I don't claim to have any special knowledge of the MTD subsystem, but I wonder if part of the problem with successfully writing the NAND memory involves choosing the proper block size for the device. Here is what I get if I "cat /proc/mtd":
$ cat /proc/mtd
dev: size erasesize name
mtd0: 00100000 00020000 "u-boot"
mtd1: 00400000 00020000 "uImage"
mtd2: 02000000 00020000 "rootfs"
mtd3: 0db00000 00020000 "data"
$
As you can see, the erase size (block size) of the NAND is rather large -- 0x20000 or 131072 bytes, or 256 512-byte blocks. 'dd' defaults to a 512-byte block.

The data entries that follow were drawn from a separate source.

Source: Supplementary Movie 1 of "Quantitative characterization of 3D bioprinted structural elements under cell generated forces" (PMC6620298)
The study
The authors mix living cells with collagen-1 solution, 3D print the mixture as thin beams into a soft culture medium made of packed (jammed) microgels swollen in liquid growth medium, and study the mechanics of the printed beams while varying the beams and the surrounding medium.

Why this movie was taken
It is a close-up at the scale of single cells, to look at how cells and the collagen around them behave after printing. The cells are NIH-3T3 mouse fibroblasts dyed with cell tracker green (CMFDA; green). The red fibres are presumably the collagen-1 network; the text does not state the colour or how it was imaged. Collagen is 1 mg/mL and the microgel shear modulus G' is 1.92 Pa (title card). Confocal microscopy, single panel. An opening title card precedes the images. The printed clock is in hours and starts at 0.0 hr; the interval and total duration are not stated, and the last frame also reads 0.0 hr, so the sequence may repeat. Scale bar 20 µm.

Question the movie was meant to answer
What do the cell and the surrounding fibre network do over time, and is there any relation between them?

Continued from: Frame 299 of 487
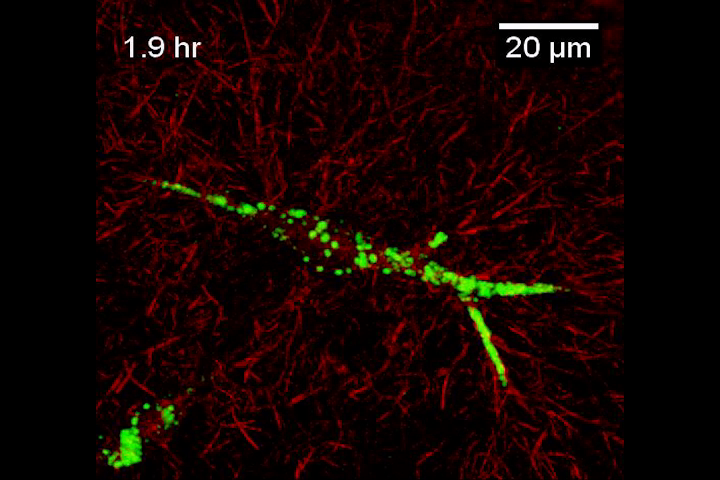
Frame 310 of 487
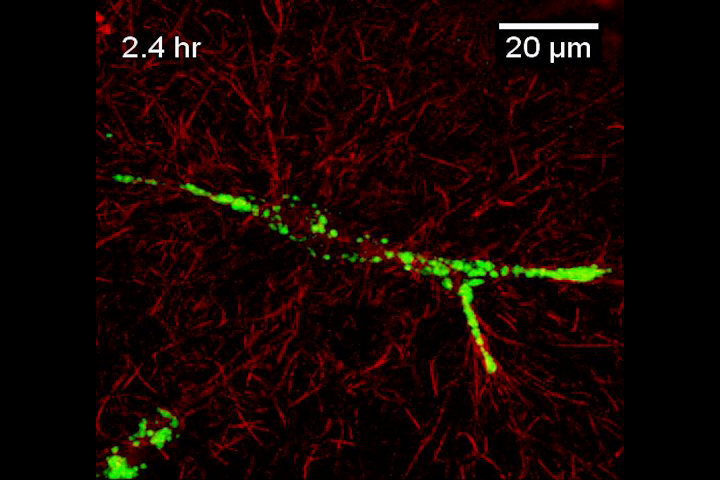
The fibroblast stretches to about 105 µm while its branched end and the gel around it move inward together. From 1.9 to 2.4 hr the fork, where the lower and middle arms meet, shifts roughly 3 µm toward the cell's upper side, and the collagen beyond it moves by a similar amount, up to about 3 µm along each axis. A crossed fibre near the second cell barely moves, so this is not uniform drift. The gel in this plane loses about 5% of its area, almost all after 2.0 hr: contraction restarts once the middle and opposite arms have extended, as if new anchorages had to be made before they could be loaded.

The lower arm shortens by 2.0 hr, lengthens by 2.2 hr and shortens again, ending near its starting length, so most of its tip's net displacement is the whole arm moving with its gel. Its collagen fan stays at the tip through these reversals, suggesting adhesions that hold or re-form as actomyosin pulls, although focus can change which strands appear.

The middle arm advances mostly by 2.0 hr, then fills distally behind a thin neck. The opposite arm also extends early and holds. Probably both ends protruded before tension slimmed the body.

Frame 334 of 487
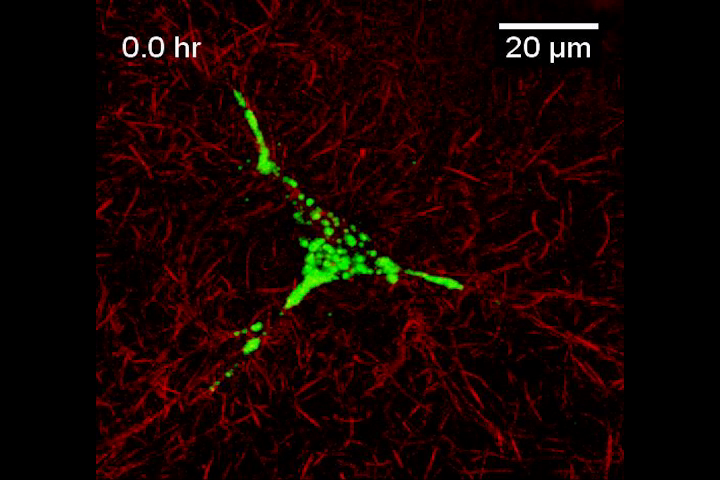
The fibroblast shortens its branched end mainly by contracting its lower arm. Between 2.4 and 2.6 hr this arm goes from about 20 to 14 µm while its junction at the fork moves only 1–2 µm, so this is shortening of the arm itself, unlike the whole-arm shift in the previous interval. CMFDA-filled cytoplasm packs more tightly at the fork as the middle tip blunts and draws back about 3 µm, consistent with actomyosin returning cytoplasm. The opposite arm keeps its reach, so its anchorage probably holds.

Fibres near the lower tip move about 1–2 µm cellward, whereas the tip itself retreats about 7 µm. It therefore mostly slid back along strands that already flanked the shaft, while still hauling them a little; gel contraction continues, with another 2–3% of area lost in this plane.

The second cell's front and rear lumps advance together about 8–9 µm toward the first, favouring migration over a focal change, though its body is only partly visible. The surrounding collagen moves less than 1 µm, so the gel did not carry it.

Restarting at 0.0 hr, the replay shows strands fanning out beyond the short arm before that arm extended there. Early alignment could thus have guided its growth, whatever created it.

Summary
Fibroblasts in collagen extend actin-driven protrusions, grip fibrils through integrins and pull with myosin II; this is known from other gels, as the movie labels none of these proteins. Here the fibroblast is already spread into three arms at 0.0 hr. By 0.5 hr it has withdrawn the beaded arm and become two-ended; the fibres along that arm slip away from the cell, as in elastic recoil. From 0.5 hr it reels collagen in while it branches into the fibre-rich side, and by 1.2 hr its opposite end has swapped one arm for another. Contraction is strong until 1.5 hr, nearly pauses until 2.0 hr while arms thin, refill and partly retract, then resumes to the end. The cell stretches from nearly 70 µm to about 105 µm by 2.4 hr, before its branched end shortens by 2.6 hr. Over the record the gel in this plane loses about a fifth of its area. A second cell appears by 1.4 hr. The sequence then replays, so it adds no independent evidence.

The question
Largely answered: the presumed collagen contracts, and its motion is organized around the cell. Tracked fibres draw together by about 6% of area between 0.5 and 0.7 hr (frame 195), 3% in each step from 1.2 to 1.5 hr (frames 207–214) and 2–3% per step after 2.0 hr (frames 225–248). The gel shortens by about a quarter along a diagonal near the cell's long axis and hardly across it, with the largest inward motion beyond the branched end; uniform drift would not do this. Arm tips sometimes ride in with their fibres (0.5–0.7 and 2.2–2.4 hr), sometimes stay while fibres pass inward (1.2–1.4 hr), and sometimes slide back along them (2.4–2.6 hr). In the study's beam movie with the same cells, in denser collagen, the whole beam shortens by roughly 14% in 17 hr.

Limits remain. This is one optical section with changing focus, there is no cell-free gel for comparison, and the second cell or cells outside the field may share the pull. Cause also runs both ways: strands already fan out beyond the short arm at 0.0 hr (frame 334), so fibres may guide protrusion. In other collagen gels, single cells make such guidance cues for themselves (PMC8956187).

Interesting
Gel contraction nearly stops from 1.5 to 2.0 hr while arms are rebuilt, and resumes once the middle and opposite arms have extended. The cell may need new adhesions before it can load the gel again. Confidence is moderate for the pause, low for the cause. Faster z-stacks with adhesion and actin markers, with and without blebbistatin, would test this.

Fibres keep the pattern of arms that have gone: the tract along the first beaded arm recoils yet stays aligned (0.5 hr, frame 192), and a fan marks the arm lost at the opposite end from 1.2 hr to the end. Part of the deformation may be permanent; in other collagen gels, bundles made by cell traction keep residual strain after cytochalasin D (PMC5635002). Confidence is low here, because alignment may predate the cell. Imaging from printing onward, then relaxing the cell with cytochalasin D, would separate these.

The second cell advances toward the first along strands lying between them (about 8–9 µm from 2.4 to 2.6 hr, partly regaining ground after a small retreat), while the gel there barely moves. Mechanical attraction through collagen is possible; chance or guidance by existing fibres is equally so. Confidence is moderate for migration, low for attraction. Tracking many pairs, cutting intervening strands by laser and inhibiting myosin in one partner would distinguish these.

I don't particularly want to mess with my NAND, but those of you who are might try using "dd bs=128K ...". If anyone does this, I'd be interested in hearing if it work, or changes things.
The other inherent problem with 'dd' is that its behavior upon encountering an error does not work well with NAND. My understanding is that NAND errors are to be expected, and when they are encountered, that block is skipped and the contents written to the next good block. But, 'dd' doesn't do this, and as far as I know, it has no way to deal with NAND write errors appropriately. Thus, it is a poor tool for this task.
Again, I have no special knowledge of how the MTD subsystem is implemented in practice, so this may not be the problem at all. Perhaps the subsystem handles 512-byte writes. Perhaps it silently handles NAND block errors. It would be nice is someone who knew would answer us here. This is where I'd start looking, though, if I were trying to investigate this problem.